Excerpts from a dataset:
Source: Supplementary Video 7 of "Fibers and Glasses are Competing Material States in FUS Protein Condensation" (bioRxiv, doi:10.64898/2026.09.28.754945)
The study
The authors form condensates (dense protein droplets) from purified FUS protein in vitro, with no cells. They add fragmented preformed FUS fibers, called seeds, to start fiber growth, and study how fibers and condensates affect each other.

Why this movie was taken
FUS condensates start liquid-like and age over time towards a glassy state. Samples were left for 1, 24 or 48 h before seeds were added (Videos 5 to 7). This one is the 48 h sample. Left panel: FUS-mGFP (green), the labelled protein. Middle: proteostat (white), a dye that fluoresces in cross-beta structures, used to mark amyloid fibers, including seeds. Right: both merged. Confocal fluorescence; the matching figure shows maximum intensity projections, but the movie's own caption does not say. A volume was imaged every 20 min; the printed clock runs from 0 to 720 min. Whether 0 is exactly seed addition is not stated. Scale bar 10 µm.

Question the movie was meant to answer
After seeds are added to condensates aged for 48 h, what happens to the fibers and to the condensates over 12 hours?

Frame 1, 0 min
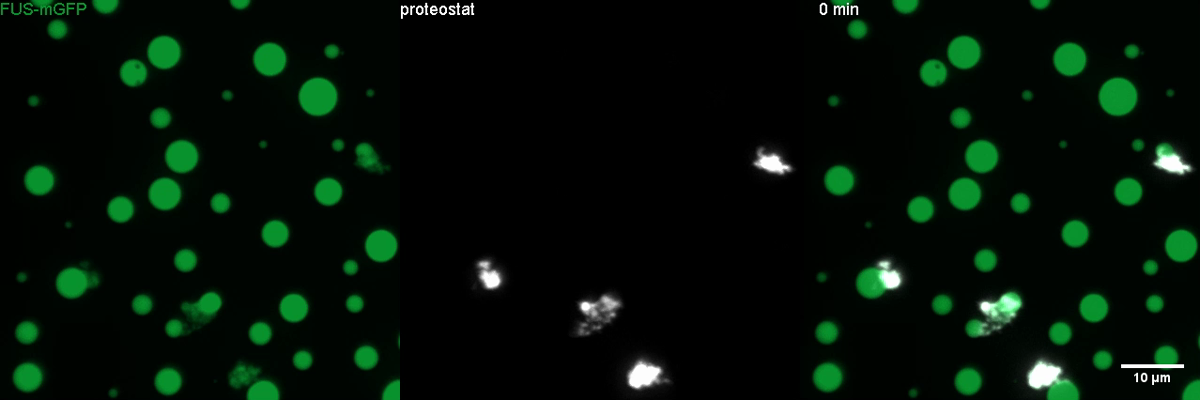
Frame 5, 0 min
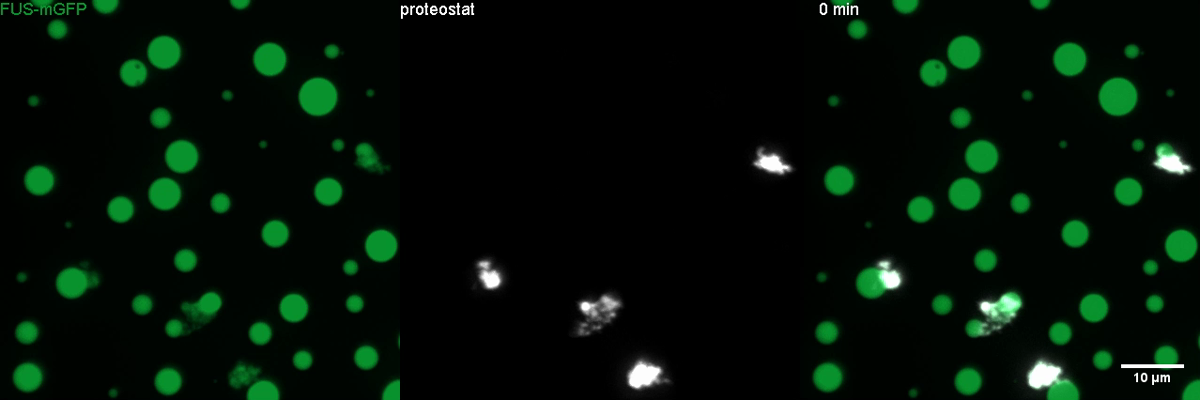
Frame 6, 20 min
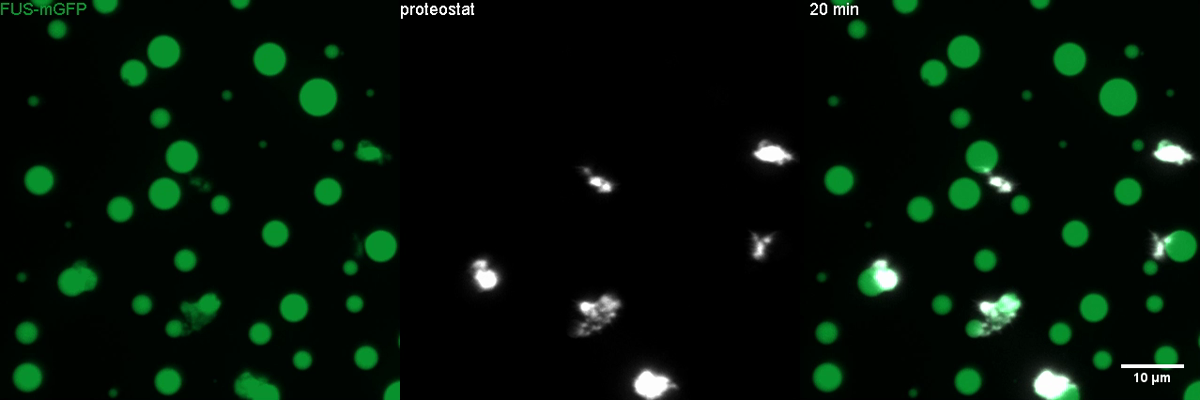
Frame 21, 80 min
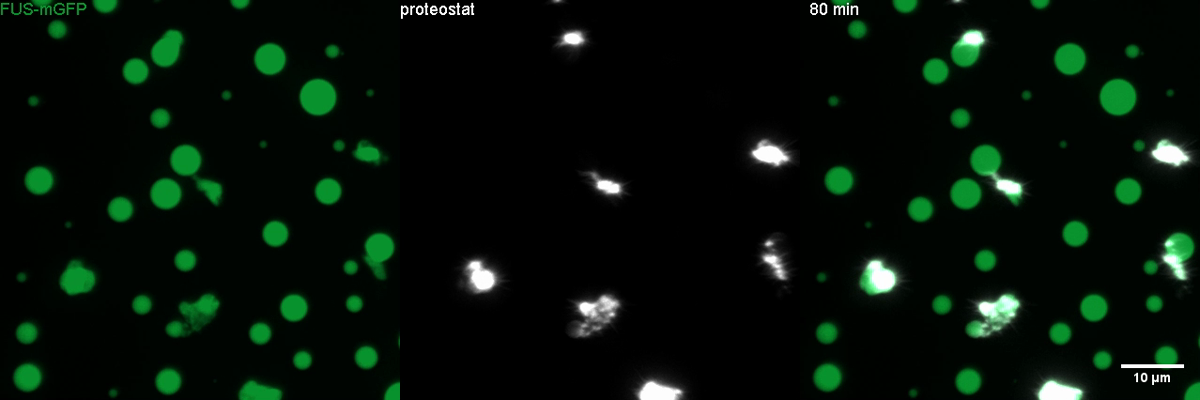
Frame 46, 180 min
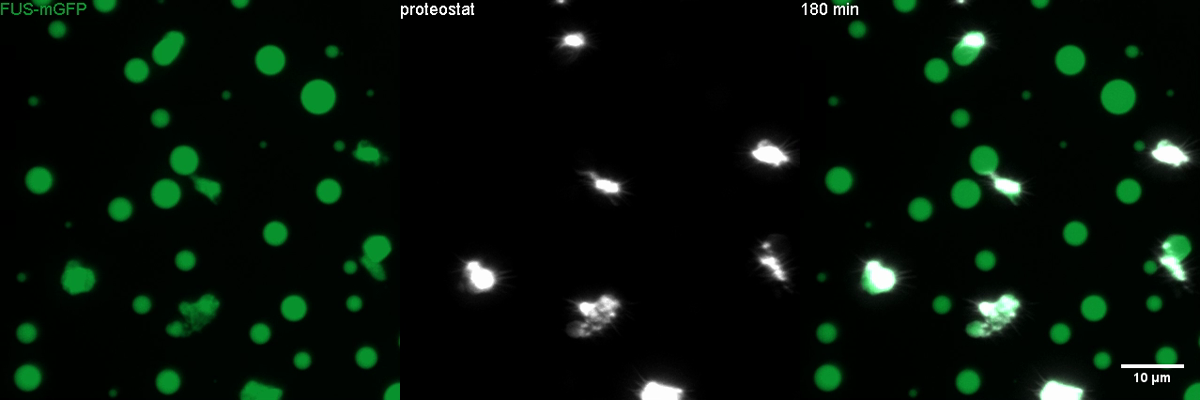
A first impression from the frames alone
Isolated condensates shrink by nearly the same fraction whatever their size, and the smallest do not disappear. Frames: the largest isolated condensate, mid-sized ones and small ones all end about a quarter to a third narrower. Several roughly 1 µm condensates are still present at 720 min. Established: loss limited by diffusion gives a constant rate of change of R squared, and loss limited by the interface gives a constant rate of change of R. In both cases small drops should vanish long before a 6 µm drop has lost a third of its diameter, and ripening would remove them even faster. Inference: loss proportional to size fits a process acting throughout each drop, such as first-order release from an arrested interior, contraction of a gel-like network that expels solvent, or a common osmotic change. This would be a different aged-state behavior from simple evaporation toward fibers. However, the observed fusion argues against a fully arrested gel.

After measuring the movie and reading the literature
Aged protein droplets shrink in proportion to size
In one 48 h and one 24 h aged FUS sample, the clean droplets (11 and 12) lost close to the same fraction of their radius over 12 hours although their starting radii differed two- to fourfold, which a single surface-limited rate, the authors' reading, does not predict; why is untested.

What is missing comes first. There is no unseeded aged movie, one field per age, and the Extended Data were in none of the files. The size law below is seen; its cause is not tested.

When fibers drain the solution around FUS droplets aged for 48 h, do small droplets go first? Mostly not. Of 31 candidates, 23 could be followed to the end; 11 clean ones, 1.29-3.03 µm in starting radius, end at 0.699 ± 0.014 of it. Loss of radius scales with size to the power 1.07 (0.99-1.21). Seven of seven small objects are still there at 720 min, though blur hides their exact loss.

The 24 h movie is similar but not identical: 12 droplets, ratio 0.668 ± 0.023, exponent 0.86 (0.85-0.88). Small droplets lose a somewhat larger fraction, and 5 of 17 small objects are lost from view. Choosing survivors does not create the law: among all suitable droplets followed to 240 min, the exponents are 1.00 (n = 19, 48 h) and 0.87 (n = 15, 24 h).

Scale drift and distance to fibers do not explain it; sensible edge rules agree, while fixed grey levels give lower exponents, as fading would. Contraction is disfavoured, since droplets of equal size are not brighter at the end.

The source averages all radii into one curve per age and concludes surface-limited loss. One surface rate removes the same thickness from every droplet. That misfits final radii by 0.17 µm at 48 h and 0.36 µm at 24 h, against 0.03 and 0.05 for proportional loss. Averaging hides this.

Release throughout the droplet is my first choice, at 35%. All 14 curves at 24 h are exponential in time, as it predicts, but only 1 of 12 at 48 h is, and the 48 h rate is uneven. A surface rate that rises with size, or a common change in the solution, stays nearly as likely.

Whether aging causes the law is open. In the 1 h movie, three droplets below 1 µm shrink far faster than large ones (exponent -0.50, n = 11 of 36), but above 1.1 µm the result cannot be told from equal thickness loss. In Video 2, a young sample, two droplets give 0.87 late on.

The nearest theory opened gives exchange times that grow with R or R², never independent of size. The observation is new as far as I searched. Deciding test: seeded and unseeded aged samples with calibrated volumes, fitting rate against size.

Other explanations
1. Surface-limited loss whose conductance rises with size (larger droplets age more slowly or differ in composition). About 28%. For: keeps the authors' mechanism; the 48 h time curves allow linear R. Against: needs conductance nearly proportional to R over fourfold.
2. Common change in solution or equilibrium (salt, redox, protein integrity, a mobile fraction leaving a collapsing network). About 25%. For: acts on all droplets alike; 48 h droplets go on shrinking after the paper's proteostat curve is flat, from about 200 min (Fig. 4c); uneven rate over time. Against: does not by itself set how loss is shared; untested. The unseeded young control in Fig. 2g keeps its volume to about 270 min.
3. Whole-droplet contraction without protein loss. About 6%. Against: GFP at matched radius does not rise; quenching or strong bleaching would be needed.
4. Imaging artefact. About 5%. Against: fixed pair distances, steepest-edge exponents 0.96 and 0.90, unclipped 24 h movie agrees. For: fixed grey levels give lower exponents.
5. One constant interface-limited or diffusion-limited rate for all droplets. About 1%. Fit errors 0.171 and 0.352 µm (48 h), 0.355 and 0.744 (24 h), against 0.026 and 0.046 for proportional.

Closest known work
Nearest opened: PMC11424094 (passages), theory of condensate exchange. Same: separates dense-phase, dilute-phase and interface limits. Differs: exchange at equilibrium, not shrinkage; its three times scale as R², R² and R, none independent of R. Left as new: the measured near-proportional loss of aged FUS droplets. 
PMC11733949 (passages opened): volume loss by release of components under salt; bulk volumes, no single-droplet size law, no aging. 
Abstracts only: PMC11288893, FUS droplets mature at their surface, which would suggest size dependence; PMC13684751, condensates suppress amyloid; PMC11759064, simulated aging with solvent loss; PMC13645380, limits of exchange from FRAP. 
Jawerth 2020 (the preprint's reference 16) was not found as full text and not opened. No matching size law appeared in 7 searches.

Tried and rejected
Scale change: rejected. Edge rule: five tried, fixed levels lower the exponent. Distance to fibers: not significant. Survivor selection: refit without it holds. My earlier count of droplets that a constant rate would erase (9 of 18 at 24 h) used only survivors, so it is withdrawn as evidence. Contraction: disfavoured by GFP at matched radius. A clean switch with age: not secured. At 1 h with R0 > 1.1 µm the 100 min exponent is -0.27 (-1.13 to 0.20, n = 8); at 240 min, all sizes, -0.14 (-0.46 to 0.06, n = 7). Both exclude 1 but not 0. First tracking mis-followed three moving droplets and was replaced by a check.

(YOUR INSTRUCTIONS): Search the entries for the word "added" and copy every line that has it.

(RESPONSE BOX):
FUS condensates start liquid-like and age over time towards a glassy state. Samples were left for 1, 24 or 48 h before seeds were added (Videos 5 to 7). This one is the 48 h sample. Left panel: FUS-mGFP (green), the labelled protein. Middle: proteostat (white), a dye that fluoresces in cross-beta structures, used to mark amyloid fibers, including seeds. Right: both merged. Confocal fluorescence; the matching figure shows maximum intensity projections, but the movie's own caption does not say. A volume was imaged every 20 min; the printed clock runs from 0 to 720 min. Whether 0 is exactly seed addition is not stated. Scale bar 10 µm.
After seeds are added to condensates aged for 48 h, what happens to the fibers and to the condensates over 12 hours?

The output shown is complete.